宋知珩的腳步頓住,長臂一伸,將那本護照拿了起來。
「M國?你去M國做什麼?」
林梔不假思索地回道:「去旅遊。」
「旅遊?」他晃了晃手中的護照,唇角勾起一抹諷刺的弧度,「林梔,你告訴我,什麼樣的旅遊,需要辦工作簽證?」
林梔僵硬在原地,大腦瘋狂運轉,都快要冒煙了。
該告訴他實情嗎?現在攤牌說要離開,他會是什麼反應?如果他不同意……
無數個問題在她腦中炸開,讓她一時語塞,只能蒼白地站在原地。
就在這時,宋知珩放在口袋裡的手機響了。
是程嫣的專屬鈴聲。
宋知珩的注意力立刻被轉移,他接起電話,語氣溫和:「嫣嫣?……什麼?不舒服?別急,我馬上過來。」
掛了電話,他隨手將護照扔回桌上,轉身便走,高大的身影很快便消失在門外。
林梔軟軟地靠在牆上,長長舒了口氣。
然而,還沒等她緩過神來,她自己的手機也響了起來。
是一個完全陌生的號碼。
她深吸一口氣,勉強平復了一下心跳,接起電話:「喂,哪位?」
電話那頭,傳來一個氣勢凌人的中年女聲:
「是林梔小姐嗎?我是程嫣的母親。明天下午三點,悅景軒私房菜,我們見一面吧。

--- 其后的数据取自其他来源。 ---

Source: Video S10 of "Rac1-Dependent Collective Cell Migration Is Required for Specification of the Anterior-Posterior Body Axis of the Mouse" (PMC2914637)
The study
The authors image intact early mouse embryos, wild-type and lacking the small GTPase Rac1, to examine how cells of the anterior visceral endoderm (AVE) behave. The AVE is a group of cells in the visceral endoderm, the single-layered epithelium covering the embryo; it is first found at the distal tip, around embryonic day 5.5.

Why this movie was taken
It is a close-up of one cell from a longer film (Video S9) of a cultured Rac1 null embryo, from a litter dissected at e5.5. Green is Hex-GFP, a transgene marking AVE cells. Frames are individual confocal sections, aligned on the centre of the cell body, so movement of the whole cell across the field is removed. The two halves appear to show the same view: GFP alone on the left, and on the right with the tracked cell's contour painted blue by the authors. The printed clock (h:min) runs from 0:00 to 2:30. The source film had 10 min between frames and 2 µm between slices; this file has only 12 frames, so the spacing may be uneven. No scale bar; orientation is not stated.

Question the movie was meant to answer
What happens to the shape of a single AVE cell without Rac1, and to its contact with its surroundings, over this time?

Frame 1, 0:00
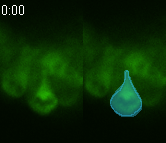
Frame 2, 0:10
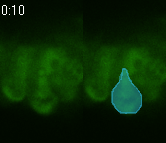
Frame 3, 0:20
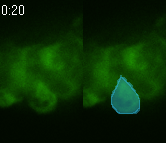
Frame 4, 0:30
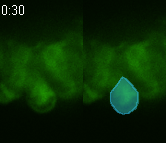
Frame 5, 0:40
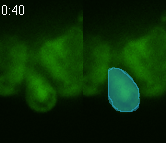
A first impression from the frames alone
A bulging cell comes to span nearly the whole Hex-GFP layer, without evident protrusions. Frames: at first the rounded body stands beyond the neighbours and the painted inner tip stops short of the inner margin of the Hex-GFP tissue. From 1:30 the pole is nearly level with the neighbours. By 2:10-2:30 the smooth tip reaches about the level of their inner ends. The margins of the layer move much less than the cell's two ends. Inference: the cell re-spans the epithelium, which is the reverse of extrusion. Possible drivers are lateral squeezing, pulling through an inner adhesion or actomyosin contraction. The cell's shape is therefore not static, even though the background study links Rac1 loss to missing protrusions. Changes of section could explain part of this.

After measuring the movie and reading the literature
One bulging mutant cell flattens and lengthens
In one cell of one mouse embryo lacking Rac1, an outward bulge grew and then sank back while the cell's painted outline became longer and thinner, but it is untested whether the cell had ever lost its inner attachment or ever regained it.

Needed tests that cannot be run here come first. Without the z-stacks, a basement-membrane label or a DNA label, neither detachment, reattachment nor division can be decided. This is also one cell in one embryo.

In the single sections the description fits. The tracked Rac1 null cell stands 9.5-16 pixels beyond the mean of its neighbours from 0:00 to 0:50 and 2.5-5.5 pixels from 1:30. Its painted length goes from a minimum of 36 to 62 pixels while its width falls from about 30 to 20-24. The inner edge of the green tissue above it moves little.

The change falls in a 40-minute gap, so I placed the cell in its parent film. Video S10 registers on S9 one frame later, at the same scale. S9 is extended focus and holds the missing times. There the bulge is 5-7 pixels at 0:00-0:20, 13-15 at 0:40-0:50, then 12, 10 and 7, and 2-4 by 2:20-2:30. The subsidence is therefore not only a change of plane. But the projection also weakens the first reader's story: the early bulge equals that at 1:30-2:10, so the net change is small, and a bulge is back at the site from 3:00. The tissue drifts inward as well.

Identity after the gap is likely but unproven. A dark hole with a bright cap links 1:10 and 1:30, yet the projected bump lies 11-15 pixels from the painted body. The inner tip is hand-painted, in poor contrast at the end, and a streak passes beyond it at 0:10. 'Re-spans the layer' is inference; so is every proposed force.

My choice is a transient bulge that subsides (about 0.45). Section and contour effects at the inner tip (0.2), mitotic rounding with re-insertion (0.2) and a painting switch (0.15) remain. The cell rounds, lacks a clear nucleus at 0:40 and is waisted and smaller at 0:50; rounding and re-insertion of this kind are known in intestinal organoids.

No independent repeat was found: of two S9 sites that bulged by 10 pixels, only this one fell to 4 or less. Wild-type and VE-deleted films were only viewed.

Figure S11 prints every frame. The passages read describe the teardrop and lost basal contact, not the later lengthening. What is left is a modest qualification, in one cell, of one-way detachment.

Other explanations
1. Section and contour effect for the INNER tip, about 0.2: one hand-chosen section per time; a thin neck may be out of plane or unpainted, as the 0:10 streak hints. It does not explain the S9 bulge curve.
2. Apical mitotic rounding with basal tether and re-insertion, about 0.2. For: shape factor 0.89 at 0:30, no clear single nucleus at 0:40, painted area 1154 to 821 px and a waisted outline with two dark holes at 0:50, then a narrower cell; phospho-histone H3-positive cells occur in mutant VE. Against: no DNA marker, no pair of daughters followed, noisy area, holes may be vacuoles.
3. Different cell painted after the 40 min gap, about 0.15: x offset of 11-15 px between projected bump and painted body.
4. Tissue drift or neighbours filling out: contributes (small net change), but does not alone give the 13-15 px peak.
Squeezing, adhesion and actomyosin: not testable here.

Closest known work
Nearest opened: PMC2914637, the same movie; it reports the teardrop phase and loss of basal contact. What is left as new: the later subsidence and lengthening of this 1 cell, printed but not commented on in passages read.
PMC12324399 (opened, passages): intestinal organoids; mitotic cells round apically, shrink basally, daughters re-insert. Same shape sequence; mitosis is not shown here.
PMC6553843 (opened, passages): VE divisions coordinated with AVE migration; no bulge-and-return in passages read.
PMC4216468 (opened, passages): review; says Rac1 mutants show little cell shape change.
PMC11511681 (opened, passages): basal projections of AVE cells; no such return in passages read.
PMC8854694 and PMC5931692 (abstract openings only): apical delamination of epiblast daughters without ASPP2; elastic basalward return of neural progenitor somata. Leads only.

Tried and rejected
Section change as the only cause of the bulge's fall: rejected, the fall is also in the extended-focus parent film across the missing times. Mismatch of the two halves: rejected, identical outside the paint. One-way re-entry from a maximal bulge at 0:00: rejected, the bulge first grew and later reappeared at the site. Repeat in a second S9 cell: not accepted; it looks columnar at S9 4:40-4:50, but its bulge is still 7-8 px. WT or VE-deleted absence: not claimed, no measurement made.

」
說完,根本不給林梔拒絕或詢問的機會,對方便直接掛斷了電話。
林梔握著傳出忙音的手機,眉頭緊蹙。
程嫣的母親?她為什麼會找自己?為了程嫣?
翌日下午,林梔懷著滿腹疑慮,準時踏入了那家私房菜館。
侍者躬身引她穿過靜謐的迴廊,停在一處幽靜的包間前。
輕推雕花木門,一位身著墨綠色旗袍的中年女子正背對著她,執壺斟茶,姿態從容優雅。
聽見門響,女子不疾不徐地轉過身來。
時間,彷彿在這一刻被凍結。
林梔只覺得渾身的血液「轟」的一聲全部湧向頭頂,強烈的眩暈感讓她幾乎站立不穩。
這張臉!化成灰她也認得!
程、月、蓮!
就是這個女人,介入她父母的婚姻。
林氏破產後,父親將本屬於她和母親的夫妻共同財產,整整三個億,轉移到了這個女人的名下。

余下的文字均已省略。